To evaluate robustness, several perturbed versions of the dataset were created.

Dataset	Description
Clean	Original BoolQ examples
Typos	Character-level noise added to questions
Distractor	Irrelevant sentences appended to passages
Paraphrase	Questions rewritten with alternative phrasing

These perturbations simulate the kinds of noisy inputs encountered by real-world NLP systems.

Results

Balanced evaluation results (example subset):

Model	Accuracy	Yes Predictions	No Predictions
Base FLAN-T5	~0.55	Mixed	Mixed
Fine-tuned model	~0.50	All Yes	0

Robustness Evaluation Results

Accuracy was measured on the BoolQ validation set under multiple input perturbations.

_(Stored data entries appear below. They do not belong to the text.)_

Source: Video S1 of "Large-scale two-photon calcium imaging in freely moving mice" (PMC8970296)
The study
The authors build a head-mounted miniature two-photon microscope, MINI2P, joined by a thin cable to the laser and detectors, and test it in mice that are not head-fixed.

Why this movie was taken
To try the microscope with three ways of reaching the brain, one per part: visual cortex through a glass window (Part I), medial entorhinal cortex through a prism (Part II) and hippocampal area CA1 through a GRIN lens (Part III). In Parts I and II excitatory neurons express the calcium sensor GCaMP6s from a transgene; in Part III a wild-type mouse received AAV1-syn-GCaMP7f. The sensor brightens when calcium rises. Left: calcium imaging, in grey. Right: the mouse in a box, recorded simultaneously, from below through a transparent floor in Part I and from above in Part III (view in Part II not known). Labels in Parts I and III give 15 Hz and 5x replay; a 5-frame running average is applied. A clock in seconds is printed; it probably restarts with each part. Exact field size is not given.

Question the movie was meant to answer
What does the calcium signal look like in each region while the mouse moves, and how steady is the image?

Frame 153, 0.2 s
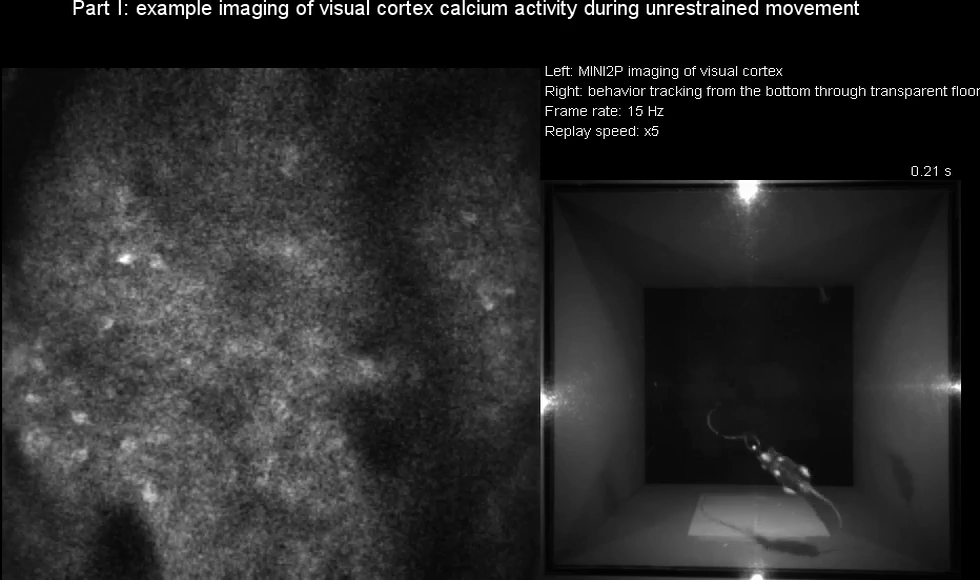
Excitatory neurons of the mouse visual cortex are being watched through a glass window while the animal is free to move. When one of these cells fires, voltage-gated channels let calcium into its body and processes, and GCaMP6s binds it and brightens. In other recordings this sensor rises over roughly a hundred milliseconds or more and fades over a second or so, so brightness reports recent spiking, smoothed in time, rather than single spikes. In a free mouse, these cells can be driven by the scene sweeping across the retina, and work in other preparations shows that locomotion, head movement and arousal also modulate them. The experiment asks whether such signals can be followed cell by cell without movement shaking the tissue out of focus.

At 0.21 s activity looks sparse: a few compact cell bodies stand out, while most of the tissue gives a dim, grainy glow, probably neuropil (axons and dendrites) plus resting or out-of-focus cells. The dark bands and patches are probably shadows of overlying blood vessels, and they make useful landmarks for stability. The mouse is on the floor with its body extended, paws visible from below and the cable leading from its head. One frame cannot show whether it is walking, or whether the bright cells are firing now or simply have high baseline fluorescence.

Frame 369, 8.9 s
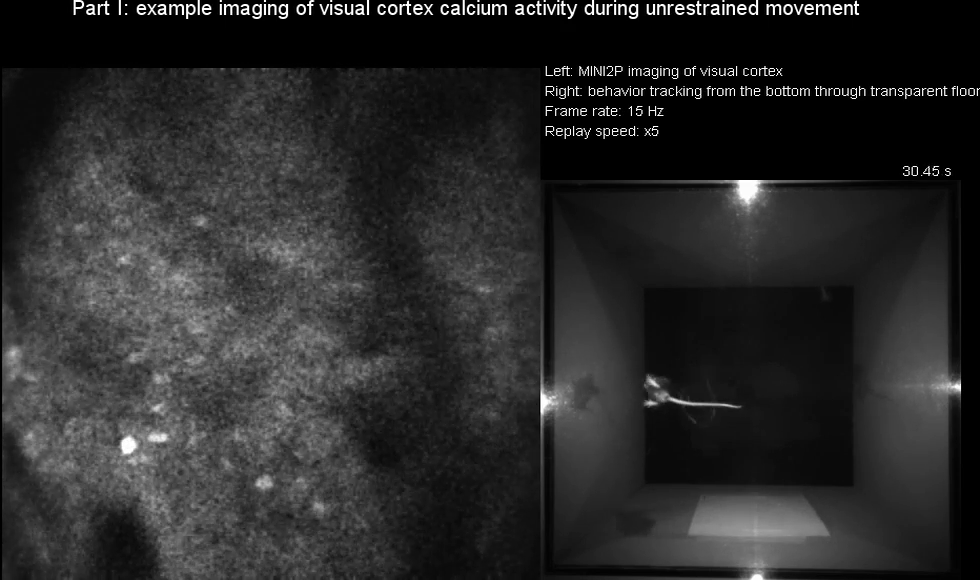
Different cortical neurons take turns being active while the mouse roams the box, and the number active together changes several-fold. The brightest cell at the start had faded by about 4 s and flared again at 24 to 26 s, so its early glow was mostly a calcium transient, not fixed baseline. A neuron far from the lower vessel shadow stays bright from about 7.5 to 19 s, while the mouse keeps to one side wall. As the mouse leaves that wall and crosses the floor, strongly lit cells rise from one to three (15 to 19 s) to about ten (24 to 25 s). Visual motion, running or arousal could recruit cells this way, but one crossing cannot separate them from each other or from chance.

Near the lower vessel shadow, an elongated cell lights up at about 20.5 s and stays lit, though weakening, to 30.45 s. Ten unbroken seconds outlast the decay of GCaMP6s, so it needs sustained or repeated firing. Its rounder neighbour is bright at 6.5 to 11 s, moderately at 25 s and strongly again now. Neighbours rising and falling separately, with the tissue shifting by less than a tenth of a cell width, argue for cell-specific firing rather than drift.

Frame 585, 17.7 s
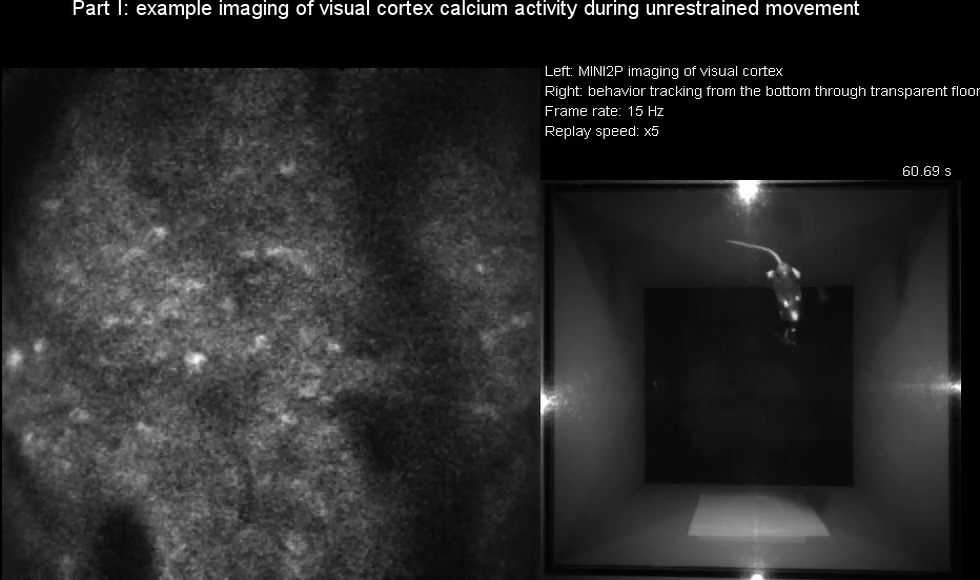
Different sets of cortical neurons keep firing, and the number brightly active together swings several-fold. The round neuron that dominated at 30.45 s peaks about a second later and is back at its starting level by 35.49 s, a fall that fits calcium being cleared and GCaMP6s unbinding once spiking subsides. A loose cluster farther from the lower vessel shadow lights up near 40 s. Only three or four cells are bright at 46.7 to 48.4 s, yet ten to fourteen are bright from about 50 to 53 s, on both sides of the long vessel shadow and several as rings, while the mouse goes from the floor to a wall. By 55 to 56 s three to five remain, and at 60.69 s another, mostly dimmer set is active. Shared visual input or arousal may have recruited the larger group, though chance overlap is possible.

The elongated neighbour fires in separate bouts. It is bright at 35 to 36 s, back in the background from 37 to 42 s, bright from 42 to 45.6 s, dim again at 47 to 49 s, and lit for most of 49.5 to 57 s. Its return each time at the same place beside the vessel suggests renewed firing in a stable focal plane. No clear link between a cell and a place or posture can be drawn here.

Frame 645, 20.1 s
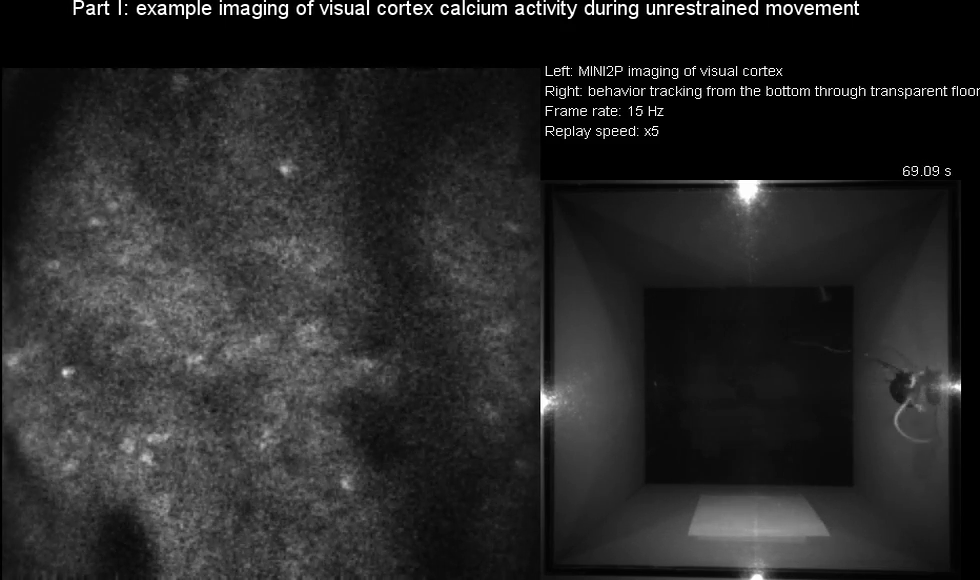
Cortical neurons hand over activity within a second or two, and strongly lit cells become fewer during this run. At 61.81 s, with the mouse in the open, a cluster beside the long vessel shadow is bright; it has largely faded by 63.49 s, when a different pair stands out. Strongly lit cells number about seven at 62.4 s, two at 64.6 s, and one to four once the mouse is at the side wall from about 65 s. The thinning therefore begins while the mouse is still travelling, so stopping does not by itself explain it. Dimmer cells are fewest near 67.5 s and partly recover by 69.09 s with the mouse still at the wall. Work in other mice shows that running and visual motion raise visual cortex activity, but one crossing cannot separate either from chance.

One central neuron dips after 61 s, peaks again around 64 to 66 s, then fades by 69.09 s, as expected if a renewed burst ends and calcium is cleared. A small cell farther from the long vessel stays bright from 65.17 s onward, probably through continued spiking. Above the lower vessel shadow, a few cells brighten at 69.09 s, one at the same spot as at 63.49 and 66.29 s, so the tissue remains in register.

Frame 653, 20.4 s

Model	Clean	Typos	Distractor	Paraphrase
FLAN-T5-small (base)	0.604	0.562	0.424	0.600
FLAN-T5-small (fine-tuned)	0.622	0.622	0.622	0.622

Observations

The base model shows expected robustness degradation:
- typos reduce performance slightly
- distractor sentences significantly reduce accuracy
The fine-tuned model shows identical accuracy across all perturbations.
This behavior indicates that the fine-tuned model learned a constant-label prediction strategy, rather than solving the reasoning task.

Key Insight

Fine-tuning small instruction-tuned models on imbalanced binary QA datasets can produce degenerate decision boundaries.

In this experiment, the fine-tuned model converged to predicting the majority label ("yes") for every example.

Because the BoolQ dataset contains ~62% "yes" answers, this trivial strategy achieves:

Accuracy ≈ 0.62

As a result:

performance appears strong on the original validation distribution
robustness experiments show no degradation under perturbations

However, this apparent robustness is misleading — the model is not solving the task, but instead exploiting dataset imbalance.

Key Findings

1. Majority-Class Collapse Can Occur During Fine-Tuning

During training, the model sometimes converged to a degenerate strategy of always predicting "yes", the majority label in BoolQ.

Because the dataset contains ~62% "yes" answers, this trivial strategy achieves:

Accuracy ≈ 0.62

Balanced evaluation revealed the true behavior: the fine-tuned model collapsed to ~50% accuracy and predicted only the majority class.

2. Dataset Imbalance Can Mask Model Failures

BoolQ’s natural label imbalance allows trivial classifiers to achieve seemingly strong accuracy.

Evaluating on balanced subsets made the model’s behavior much clearer and exposed failure modes that were not visible using the original validation distribution.

3. Generative Decoding Can Be Misleading for Binary Tasks

When evaluating with standard text generation (model.generate()), model outputs appeared reasonable.

However, likelihood-based scoring between candidate answers ("yes" vs "no") revealed that the model strongly preferred a single label.

This suggests that generative evaluation can obscure degenerate decision boundaries, especially in small models.

4. Small Instruction-Tuned Models Are Sensitive to Fine-Tuning Setup

Experiments showed that training dynamics for small encoder-decoder models can be unstable when adapting to binary QA tasks.

Factors such as:

dataset imbalance
learning rate
output tokenization
evaluation strategy

can significantly influence the final model behavior.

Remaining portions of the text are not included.